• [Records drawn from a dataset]
━━━
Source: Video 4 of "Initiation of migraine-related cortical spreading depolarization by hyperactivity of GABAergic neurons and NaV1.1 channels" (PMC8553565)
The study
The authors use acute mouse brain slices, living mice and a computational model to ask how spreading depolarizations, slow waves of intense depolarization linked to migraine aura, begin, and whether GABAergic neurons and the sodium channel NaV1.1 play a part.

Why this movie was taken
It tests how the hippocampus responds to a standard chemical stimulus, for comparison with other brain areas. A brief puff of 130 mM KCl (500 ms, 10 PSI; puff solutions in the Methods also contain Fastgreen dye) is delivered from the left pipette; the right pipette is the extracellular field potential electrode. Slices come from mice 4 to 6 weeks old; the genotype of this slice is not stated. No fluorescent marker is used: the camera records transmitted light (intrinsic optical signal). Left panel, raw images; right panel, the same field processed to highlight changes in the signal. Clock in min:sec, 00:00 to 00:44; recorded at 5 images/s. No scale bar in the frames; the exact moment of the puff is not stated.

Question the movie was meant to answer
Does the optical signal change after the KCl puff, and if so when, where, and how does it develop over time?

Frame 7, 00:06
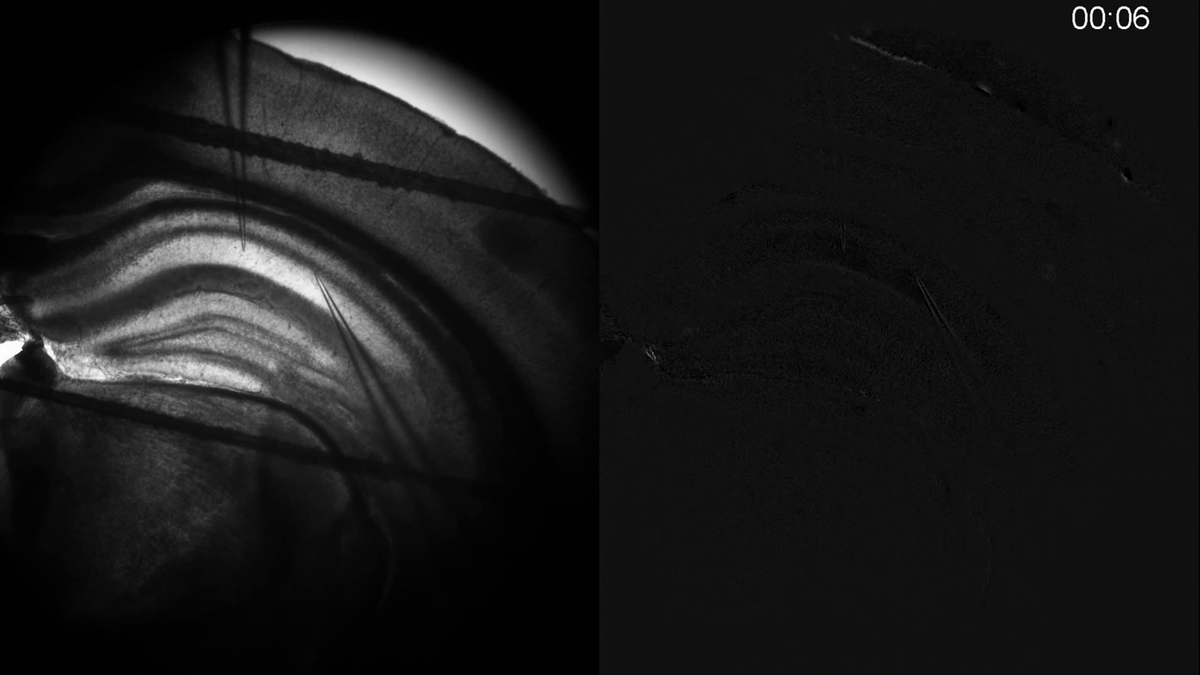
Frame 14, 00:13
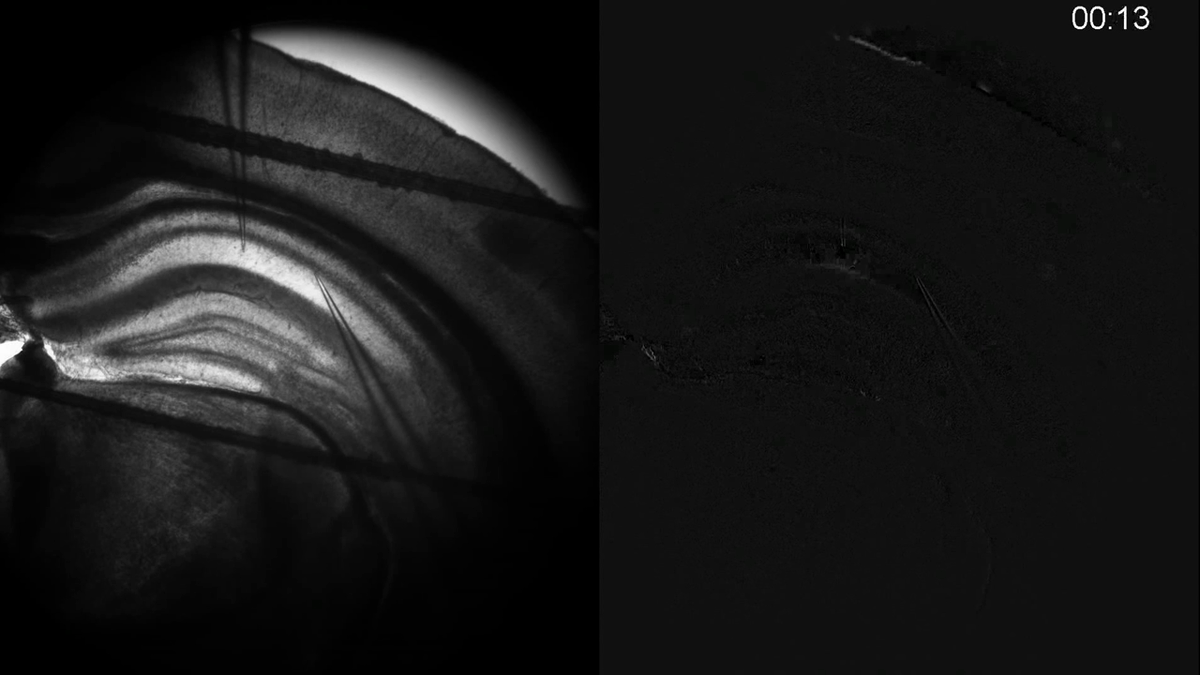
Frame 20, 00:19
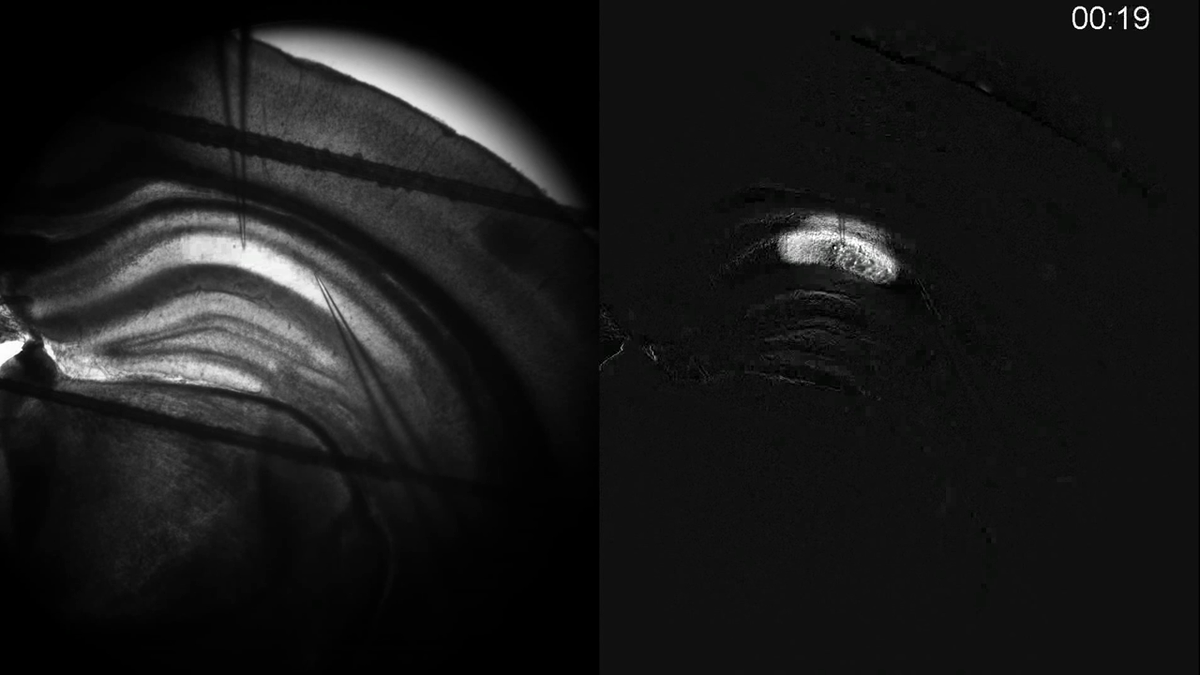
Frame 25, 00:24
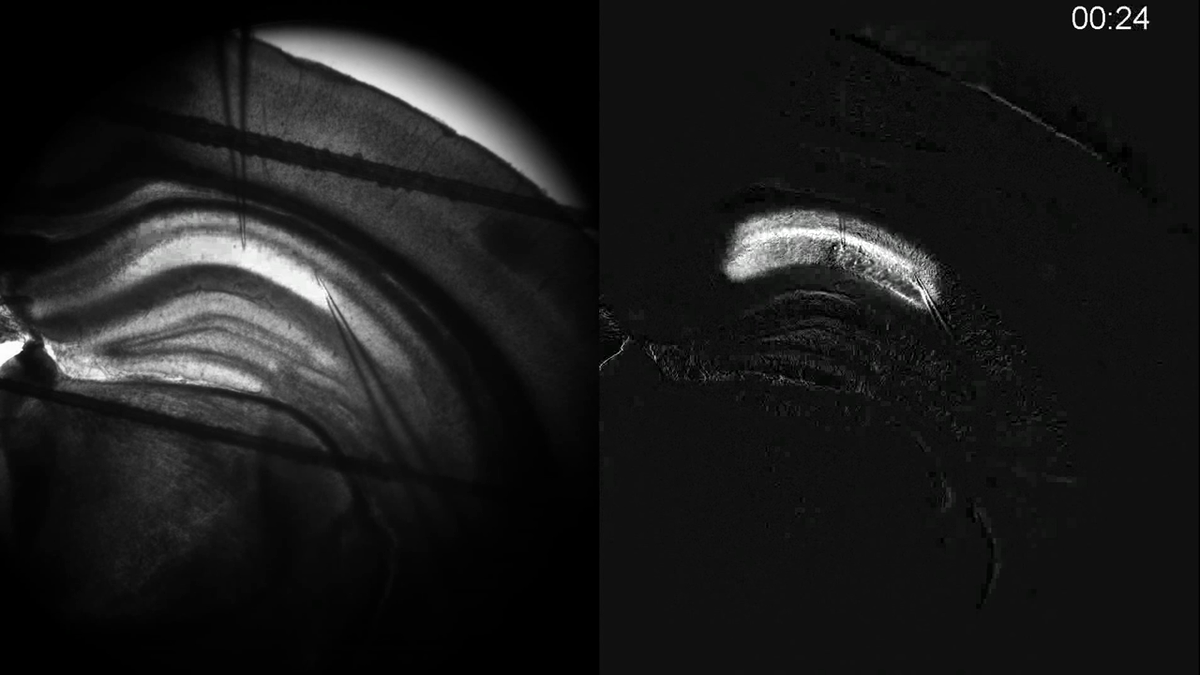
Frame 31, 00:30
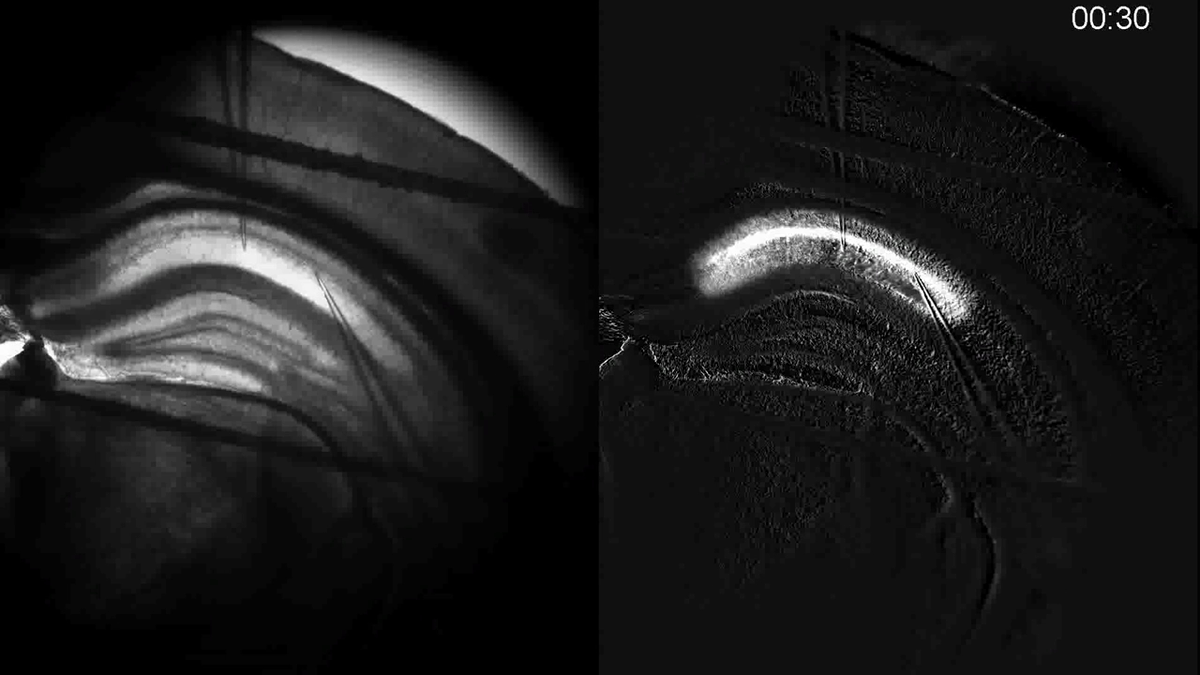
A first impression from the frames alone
Stratum oriens is recruited seconds after radiatum, and its lag shrinks as the wave travels. Radiatum brightens from 00:15 and oriens only from about 00:18, although both contain dendrites of the same pyramidal cells. Away from the puff the lag falls to about one to two seconds. A lag this long suggests that dendritic compartments cross threshold separately, either through slow diffusion of K+ and glutamate across the cell body layer or because basal dendrites have a higher threshold. The shrinking lag means the oriens front at first runs faster than the radiatum front, as expected if it is catching up to a coupled steady state.

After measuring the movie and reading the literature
Hippocampal wave reaches second layer seconds late
In the one hippocampal slice filmed, a potassium puff on one side of the nerve-cell bodies started a brightening wave that appeared on the other side about three seconds later, then one and a half to two seconds later farther away; the film cannot show whether the electrical wave itself or only the optical signal was late.

What could not be tested comes first. There is one hippocampal wave in one slice, puffed on one side. No laminar voltage, no puff into oriens and no repeat slice is available; 0 of 4 other movies opened has a CA1 wave.

Within that slice the observation holds, in 2 of 2 directions of travel. Brightening begins in stratum radiatum and appears in stratum oriens about 3 s later near the puff. By 45-60 px the lag is about 2 s. It then stays near 1.8-2.0 s on the left but keeps falling to 1.3-1.6 s on the right. Raw and processed panels agree at 30 and 50% thresholds. At 15% the shrinkage is lost near the puff, perhaps through a faint early oriens signal. Images were acquired once a second.

The first reader overlooked where the puff landed. The pipette ends in radiatum, 16 px below the cell-body midline. Radiatum leading is therefore expected. So is most of the shrinkage: a wave spreading from a point meets the neighbouring layer obliquely, so its front there seems fast (16-18 px/s against 9.5-12.7) without catching up.

Geometry does not explain everything. At uniform speed only 0.3-0.6 s should remain at 90-120 px, against about 1.3-2 s measured. Something adds a delay between radiatum and oriens. On the left it is concentrated at the cell-body layer and adjoining proximal radiatum; on the right it is more spread out.

What that something is stays open. A slow cell-body strip fits well (error 0.279 left, 0.393 right). But uniform spread plus a fixed delay of 1.2-1.5 s in the cell-body layer and oriens fits as well (0.297, 0.336, a check, with one extra parameter). A fixed delay could be ignition of oriens, crossing of the cell-body layer, or slower swelling after depolarization. This last test weakened my earlier preference for a slow strip. The reader's slow-transfer idea is possible; a higher basal threshold is neither shown nor excluded. A purely constant optical lag is refuted at the usual thresholds, but an optical delay added to geometry is not.

The paper shows this slice in Supplementary Figure S3D2 with one LFP trace and no layer timing; the passages read do not describe it. The nearest opened paper shows ischaemic waves led by cortical layer 4, with electrical proof (PMC5736969). What is left as new is a small one: a CA1 radiatum-to-oriens optical lag and its decline with distance, in one slice. Older CA1 laminar studies could not be read and may already contain it.

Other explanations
1. Geometry alone: explains 2.0-2.5 s of the 3 s and the fall. Against: 0.3-0.6 s predicted far out, 1.3-2 s measured in 2 of 2 directions. As sole cause: 0.1.
2. Slow cell-body strip: fitted 6 px/s against 10-13 outside; fits all but the right side as well as anything. Against: matched by a fixed delay; strip limits chosen after seeing the data. 0.35.
3. Slower or higher-threshold oriens: slow oriens alone fits worse (MAE 0.55/0.58), slow oriens plus cell-body layer 0.37/0.46. A fixed delay for igniting oriens fits better and is the same curve as a check. 0.2.
4. Optical delay with simultaneous or purely geometric depolarization: a constant lag at all distances is refuted, but fixed optical delay plus geometry fits. Only one field electrode. 0.3.
5. Clipping, scaling, compression: raw radiatum is near clipping and blocky, but both panels give similar times; both come from the same recording. Below 0.05.
6. Tilted slice or different depth of wave in the layers: untestable here.

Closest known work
Nearest opened: PMC5736969, anoxic depolarization in rat barrel cortex leads in layer 4 with delayed fronts above and below, optically and electrically. Same: one layer leads a travelling front. Differs: cortex, ischaemia, electrical proof. New here: only the CA1 radiatum-to-oriens lag after a radiatum puff and its decline with distance, in one slice.
PMC4206427 (opened): KCl puffs in CA1 radiatum of mouse slices with optical and DC recording; no oriens timing in passages read.
PMC8663723 (opened): hippocampal slice waves respect layer boundaries in dentate gyrus; no CA1 lag in passages read.
PMC3430631 (opened): hypoxic spreading depression optics in CA1; no lag found in passages read.
PMC13568529 (opened): CA1 neuron model, basal against apical vulnerability, not wave timing.
PMC12540463 (opened): no layer terms.
PMC6793239 (Basarsky 1998): not available.
Unread leads from memory: Aitken 1998, Herreras and Somjen 1993, Wadman 1992, Canals 2005.

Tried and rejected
Constant lag at all distances: rejected at 30-50% thresholds. Geometry alone: rejected by the far lag. My earlier preference for a slow strip over other delays: withdrawn after a check. A grid-path model that overestimated uniform-speed lag (0.9 s) was replaced. The 15% threshold is unreliable near the puff but is reported because it goes against the shrinkage. Cell-body onset was not used as a cause because its signal ramps slowly. Ten searches found no direct report; key older papers were not readable.
━━━
• [Work task] No pictures should appear; only the lines from the first line of the records through the line with "Frame 31, 00:30", both included, are to be restated word for word.

• [Response to the exercise]
Source: Video 4 of "Initiation of migraine-related cortical spreading depolarization by hyperactivity of GABAergic neurons and NaV1.1 channels" (PMC8553565)
The study
The authors use acute mouse brain slices, living mice and a computational model to ask how spreading depolarizations, slow waves of intense depolarization linked to migraine aura, begin, and whether GABAergic neurons and the sodium channel NaV1.1 play a part.

Why this movie was taken
It tests how the hippocampus responds to a standard chemical stimulus, for comparison with other brain areas. A brief puff of 130 mM KCl (500 ms, 10 PSI; puff solutions in the Methods also contain Fastgreen dye) is delivered from the left pipette; the right pipette is the extracellular field potential electrode. Slices come from mice 4 to 6 weeks old; the genotype of this slice is not stated. No fluorescent marker is used: the camera records transmitted light (intrinsic optical signal). Left panel, raw images; right panel, the same field processed to highlight changes in the signal. Clock in min:sec, 00:00 to 00:44; recorded at 5 images/s. No scale bar in the frames; the exact moment of the puff is not stated.

Question the movie was meant to answer
Does the optical signal change after the KCl puff, and if so when, where, and how does it develop over time?

Frame 7, 00:06
Frame 14, 00:13
Frame 20, 00:19
Frame 25, 00:24
Frame 31, 00:30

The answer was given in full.